Monitor LLM inputs and outputs in real time. Detect and redact sensitive data (PII, credentials) before it reaches the model.
They rely on pattern matching to catch secrets after they've been typed or injected into the prompt. If the pattern isn't recognized or the secret is obfuscated, it slips through. They also don't help with outbound API authentication - when the agent needs to call Stripe or AWS, guardrails can't authenticate for it.
Doesn't try to recognize secrets in text - removes them from the equation entirely. The secret is never in the prompt, never in the conversation. It's architecturally impossible for the agent to leak what it never had.
| Guardrails | Heimdall | |
|---|---|---|
| How it protects | ⚠ Filters text (pattern matching) | ✓ Removes secrets entirely |
| Can be bypassed | ✗ Yes - encoding, obfuscation | ✓ No - secret isn't there |
| Handles outbound API auth | ✗ No | ✓ Yes |
| False positives/negatives | ✗ Common | ✓ N/A - architectural prevention |
| Adds latency to LLM calls | ✗ Yes | ✓ No - network layer only |
Replace static API keys with workload identity and dynamic credential injection.

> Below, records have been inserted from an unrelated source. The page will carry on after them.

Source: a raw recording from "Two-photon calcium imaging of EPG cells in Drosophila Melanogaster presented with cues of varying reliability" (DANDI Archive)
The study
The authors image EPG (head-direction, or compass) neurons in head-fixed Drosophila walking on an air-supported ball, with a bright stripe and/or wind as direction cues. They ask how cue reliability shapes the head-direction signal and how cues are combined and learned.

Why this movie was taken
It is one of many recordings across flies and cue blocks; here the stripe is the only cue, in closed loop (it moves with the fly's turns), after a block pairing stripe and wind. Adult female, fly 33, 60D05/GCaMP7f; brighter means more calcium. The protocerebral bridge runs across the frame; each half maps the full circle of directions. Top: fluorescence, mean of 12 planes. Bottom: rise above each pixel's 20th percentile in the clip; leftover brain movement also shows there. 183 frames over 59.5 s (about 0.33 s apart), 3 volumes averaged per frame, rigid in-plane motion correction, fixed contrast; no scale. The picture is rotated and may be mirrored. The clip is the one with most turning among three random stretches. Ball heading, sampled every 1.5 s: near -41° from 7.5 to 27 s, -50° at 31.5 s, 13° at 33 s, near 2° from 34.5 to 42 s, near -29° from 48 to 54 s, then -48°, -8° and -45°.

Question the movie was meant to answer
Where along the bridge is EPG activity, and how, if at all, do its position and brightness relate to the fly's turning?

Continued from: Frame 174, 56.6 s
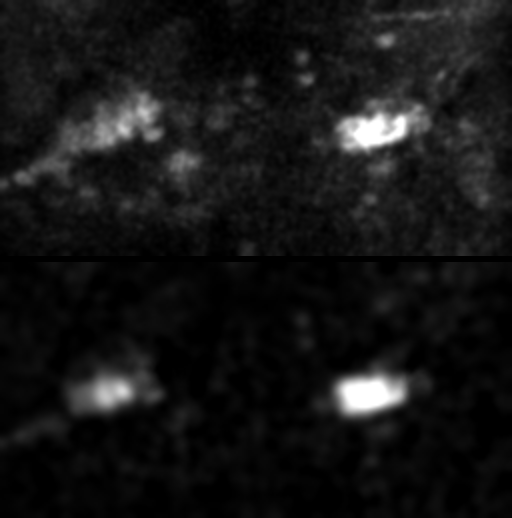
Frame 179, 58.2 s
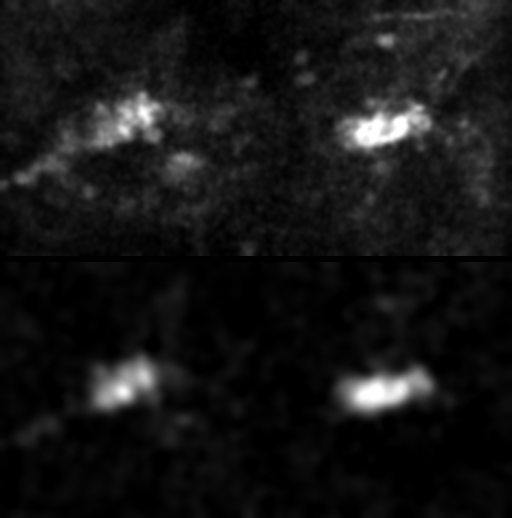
The compass holds its backward position briefly, then rotates forward again as the fly turns back. Until about 57.2 s EPG terminals nearest the midline in the brighter arm stay above the display limit, while the outer side of the other arm begins to fade. From 57.5 s activity moves forward in both halves: the leading compartment of the brighter arm climbs from faint to strong as the innermost terminals dim, and in the other arm an inner compartment rises to nearly match its neighbour. Labelled structures nearby stay steady. The shift is probably half to one glomerulus, close to the 0.8 expected from heading falling from -8° at 57 s to -45° at 58.5 s.

PEN input, now favouring the opposite direction, probably drives this, so three successive turns now fit the heading link.

The brighter arm weakens while the other slightly strengthens. The surge I read at 56.6 s may therefore partly reflect bump position among unequally bright glomeruli, rather than extra drive.

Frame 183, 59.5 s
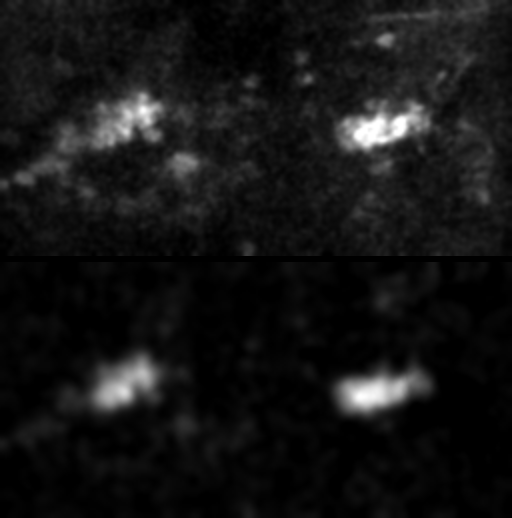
The compass finishes its forward rotation as drive eases, then slips part of the way back. Until about 58.8 s the trailing EPG terminals of the brighter arm dim while its leading compartment holds. In the other arm, the inner side becomes the peak, with a faint tail toward the midline. By 59.2 s the brighter arm is weakest. At 59.5 s activity rises again on the trailing side of both arms, toward the midline in one and away from it in the other, as the leading compartment of the brighter arm fades. This is probably about half a glomerulus. Faint changes in neighbouring structures mean movement may add a little.

The first phase fits the turn to -45° at 58.5 s. No later heading is given, so the backward lean could be a new turn, drift or stripe correction.

Across the clip, bump position follows heading whenever the bump is strong and wanders mainly when it is weak and heading is steady. Brightness follows turning too: the summed rise is about twice as high in 1.5 s intervals with turns of at least 7° as in those with 3° or less, though it lags and has exceptions.

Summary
EPG neurons hold heading as one activity bump on the ellipsoid body ring, copied into both bridge halves, where the two peaks move together throughout. Recurrent excitation and broad inhibition keep it compact; PEN input should rotate it and stripe-responsive ring neurons anchor it. These partners were not imaged.

The bump nearly faded at 2.0 s, recovered by 2.9 s as the fly began to turn, swung back at 5 s and moved forward at 5.6–9 s (away from the midline in the brighter arm, toward it in the other). It weakened and wandered from 10 to 26 s while heading stayed near -41°. At 27–28 s turning resumed, and it surged and swung back one to two glomeruli. It then went forward (31.7 s), backward with the large turn (32–34.7 s), faded by 38.6 s, and moved forward with one slip back (39.6–49 s). After near silence at 53.9 s it re-formed further back, widened forward, swung backward (56.6 s) and returned forward (58.2–58.8 s) as heading reversed repeatedly, before a final partial slip back.

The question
Largely answered. EPG activity occupies matched positions in both halves, and falling heading moves it forward, rising heading backward (5–8, 27–28, 31.7, 32.4, 43.2, 44.8, 47.7, 55.9, 56.6 and 58.2 s). Across the clip position and heading correlate at about -0.8. When the bump is strong, its shifts are near one glomerulus per 45°.

The exceptions are two episodes in which the bump ran more than one glomerulus beyond the sampled turn (from 8.5 s and from 48 s) and stayed displaced, or wandered, at steady heading until drive was weak or returned.

Brightness also follows turning: the summed rise averages about twice as high in 1.5 s intervals with turns of at least 7° as in those with 3° or less. In other work the EPG bump's height, not its width, varies with turning speed [PMC5440168]. Here 1.5 s sampling without walking speed cannot separate turning from walking.

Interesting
1. The compass slips ahead of heading at the end of two turns, stays off while the fly is still and activity is weak, and recovers its earlier offset when drive returns (27–28 and 54–55 s). Strong drive may let the stripe re-anchor it. Moderate confidence in the offset change, low in the cause, since a brief turn could be missed. Test: relate bump strength to offset with continuous heading, with and without the stripe.

2. During the lull a weak rear patch appeared beside the forward one (50.7–52.3 s), and the strong bump then re-formed there, near where it sat at a similar heading at 31.7 s. The compass may jump between an internally held direction and one set by the stripe. Low confidence: one event, with a small focus change. Test: record EPG voltage during such lulls and remove or displace the stripe then.

3. The bridge halves change unequally: the brighter arm surges whenever the bump sits backward (5, 32.4, 44, 56.6 s). Its share is as high when the bump is further back and the fly is still (35–40 s), so unequal glomeruli explain this better than turn direction; other work found no difference in EPG bridge activity between ipsilateral and contralateral turns [PMC5440168]. Test: normalise each glomerulus and compare opposite turns at matched bump positions, imaging PEN neurons too.

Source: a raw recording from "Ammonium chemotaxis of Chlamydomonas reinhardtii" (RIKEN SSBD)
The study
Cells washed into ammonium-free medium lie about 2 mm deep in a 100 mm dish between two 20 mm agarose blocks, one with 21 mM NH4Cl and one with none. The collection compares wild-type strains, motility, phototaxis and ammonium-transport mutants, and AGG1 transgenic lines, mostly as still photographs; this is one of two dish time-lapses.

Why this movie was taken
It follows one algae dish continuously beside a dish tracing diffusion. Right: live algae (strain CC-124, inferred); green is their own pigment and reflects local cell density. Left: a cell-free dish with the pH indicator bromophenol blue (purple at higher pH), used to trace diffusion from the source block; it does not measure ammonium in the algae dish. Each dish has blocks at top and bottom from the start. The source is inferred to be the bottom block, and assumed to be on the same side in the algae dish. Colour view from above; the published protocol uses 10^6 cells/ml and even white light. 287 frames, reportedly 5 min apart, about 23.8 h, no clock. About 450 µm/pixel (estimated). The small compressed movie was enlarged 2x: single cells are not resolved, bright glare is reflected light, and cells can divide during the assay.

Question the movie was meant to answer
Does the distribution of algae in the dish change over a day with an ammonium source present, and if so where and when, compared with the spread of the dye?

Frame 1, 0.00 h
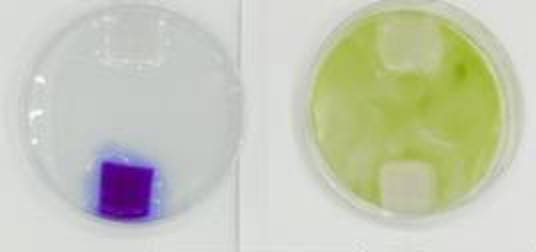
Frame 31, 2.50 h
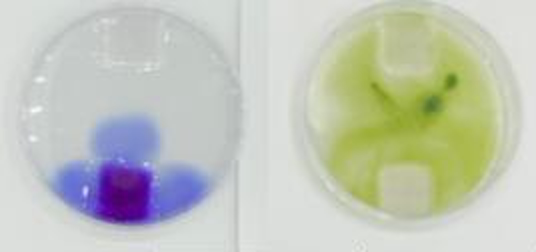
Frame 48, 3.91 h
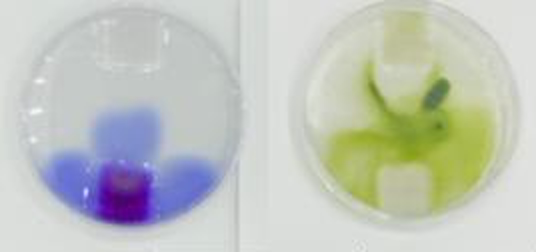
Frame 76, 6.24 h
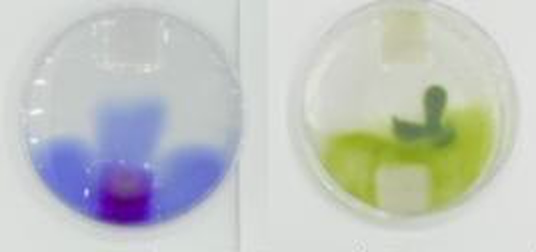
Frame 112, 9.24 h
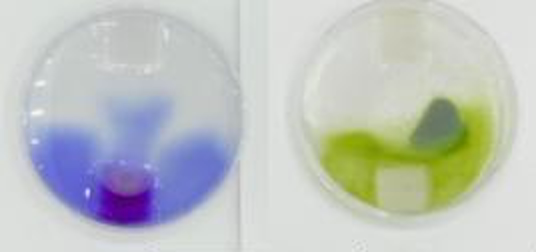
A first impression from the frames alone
Algae clear around the blank block in a rounded, lobed pattern that resembles a mirror image of the dye lobes. Seen: from about 2 h the two dense streaks start beside the blank block, slope inward and meet near mid-dish. They outline a pale rounded space about one block width deep, and further pale areas open on either side. In the dye dish a rounded central lobe of similar reach and two side lobes, separated by clefts, spread from the source block over the same hours. Inference: liquid leaving the blank block, for example because of a small density mismatch, may push cells away and collect them where outflows meet. The early clearing would then be partly hydrodynamic and not a response to ammonium. The notes treat the streaks as bioconvection or light effects and do not link their geometry to the block. The resemblance is approximate, and I have not measured it.

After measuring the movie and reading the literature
Algae clear walls before the blank block's flanks
In this one dish the algae leave a rounded pale space in front of the ammonium-free block that does resemble the dye's central lobe, but beside the block the dish empties from its outer wall inward, the opposite of the dye's side lobes; the cause was not tested.

What cannot be settled comes first: nothing here measures flow, the dye dish has no tracer in its blank block, and no dish is known to have had that block moved or removed. The idea that liquid leaving the blank block pushes cells away is therefore untested directly. Its predictions divide.

The front of the block partly favours it. Between about 1.7 and 5 h a rounded pale space opens there, framed by two streaks. Its clearing order matches the mirrored dye lobe, beyond distance from the block or from the streaks, in the red and green channels. The match nearly disappears in the yellow-green index, rests on one dish, and uses neighbouring pixels that are not independent. My earlier statement that distance explains it nearly as well was too strong.

The sides speak against it. Dye side lobes grow from the block's flanks. The algae instead clear at the wall by frames 26-29 and at the flanks only by 46-47, in a graded sequence that is the same on both sides and in four of four colour measures. Clearing beside the block follows distance from the wall (rho 0.90) and not the mirrored dye (-0.25), whereas the dye matches its own left-right flip well (0.79). Onset also differs: dye spreads from the start, while cells in front of the block begin to thin at about frame 19-22. The right streak is older than any clearing.

In the six-dish movie the wall clears before the block flank in 7 of 7 testable halves from 5 of 6 dishes; the sixth loses too few cells. Two of those 7 do not show a graded wall-inward sequence, and in 5 of 5 halves with data the block front clears last, unlike the main dish, where the flanks do. So wall-before-flank repeats, and the full order does not. In bottom-left the cells gather on the midline without lasting preference for either block, but its block contents are unmarked.

I infer aggregation away from the walls, perhaps with bioconvection, and a possible small local effect at the block front. The source paper already reports centre-first gathering in this assay, and wall-to-centre aggregation of this alga is known at a much smaller scale under dim light. Blocks and cells share the same medium, which makes a solute-driven outflow unlikely but does not exclude it. What is left as new is descriptive: the order in which regions empty, and a rounded sector before the blank block. Dishes with two blank blocks, no block, or beads would decide.

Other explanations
1. Outflow from the blank block as main cause: about 10%; as a minor local contribution to the front sector: about 25%. For: front-sector match. Against: no flank lobes, loss in front starts about 1.7 h in, and blocks and cells share TAP-N medium, so little solute mismatch is expected; brief cooling from 4 C storage should fade within minutes (inference). Untested: no tracer.
2. Ammonium chemotaxis alone: about 15%. For: cells end in the source half. Against: walls clear before flanks; S3 bottom-left shows no block preference, but its block contents are unknown.
3. Light or meniscus pattern at walls and block edges alone: about 12%. CC-124 is negatively phototactic; lighting is reported even. Cannot be tested here.
4. Imaging artefact: about 3%. The movie is small, compressed and enlarged 2x, without projection or averaging. Compression blurs colour, and the yellow-green index weakens the front match, so that match is the part most exposed. Wall-before-flank order survives 4 of 4 colour measures, drift correction, and a step at frames 22/23.

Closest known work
Nearest: PMC10319813 (opened), same assay and movie, reports centre-first collective gathering. Left as new: only the clearing order (wall before block flank) and the rounded front sector, both descriptive. PMC8633776 (opened in passages): C. reinhardtii above a critical density gathers in the centre of a 1.5 mm radius, 21 um deep chamber through self-generated oxygen gradients; same wall-to-centre form, but dim red light, sealed top, minutes; the mechanism may not carry over. PMC13014229 (opened in passages): lateral density differences of C. reinhardtii drive convection rolls; directed light, no blocks. PMC11621555 (opened in passages): ammonium lanes with 0 mM barriers; no comparable dish pattern in those passages.

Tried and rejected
Withdrawn from my first version: the dye outline on S3 source-side blocks as positive control. It beats chance, but an equal-area region chosen by distance from the block does better in 8 of 9 comparisons (IoU 0.37-0.54 against 0.25-0.44; reverse in 1, 0.23 against 0.28), so it shows nothing specific to dye shape. Replaced by the dye's left-right self-match. Withdrawn: 'distance from the block does nearly as well' in the front sector; partial correlations contradict it in red and green. Narrowed: flanks clear last only in the main dish. Drift, splice and channel as cause of the wall-before-flank order: rejected. Automatic S3 front tracking was unreliable and not used. Two literature searches on convection around agarose or density sources found nothing close.

Intercept HTTPS requests and inject short-lived tokens based on verified identity.
Aembit is the closest to what we do - solid approach. But they're built for enterprise workload IAM across all non-human identities (CI/CD, microservices, cloud workloads). AI agents are one use case among many. This means complex setup, enterprise sales cycles, and architecture designed for platform teams managing hundreds of identities.
Purpose-built for AI agent security. Lightweight, developer-first, designed to get running in minutes - not months.
| Aembit | Heimdall | |
|---|---|---|
| Primary focus | Enterprise workload IAM | ✓ AI agent credential security |
| Setup complexity | ⚠ Enterprise deployment | ✓ Minutes to integrate |
| Target buyer | IAM teams, platform eng | ✓ DevOps, AI engineers |
| Pricing | ⚠ Enterprise contracts | ✓ Developer-friendly tiers |
How every major approach stacks up against the AI agent credential problem.
| Capability | Cloud Vaults | Scanners | Guardrails | Aembit | Heimdall |
|---|---|---|---|---|---|
| Agent never sees the secret | ✗ | ✗ | ✗ | ✓ | ✓ |
| No code changes needed | ✗ | ✓ | ✓ | ⚠ | ✓ |
| Prevents prompt injection leaks | ✗ | ✗ | ⚠ | ✓ | ✓ |
| Built for AI agent workflows | ✗ | ✗ | ⚠ | ⚠ | ✓ |
| Works in minutes | ✗ | ✓ | ✓ | ✗ | ✓ |
| Covers outbound API auth | ✓ | ✗ | ✗ | ✓ | ✓ |
"Secret scanners find the fire. Vaults lock the matches. Guardrails try to catch sparks.
Heimdall makes sure the fire never starts."
The only solution built from the ground up to keep secrets out of the AI agent's hands - architecturally, not reactively.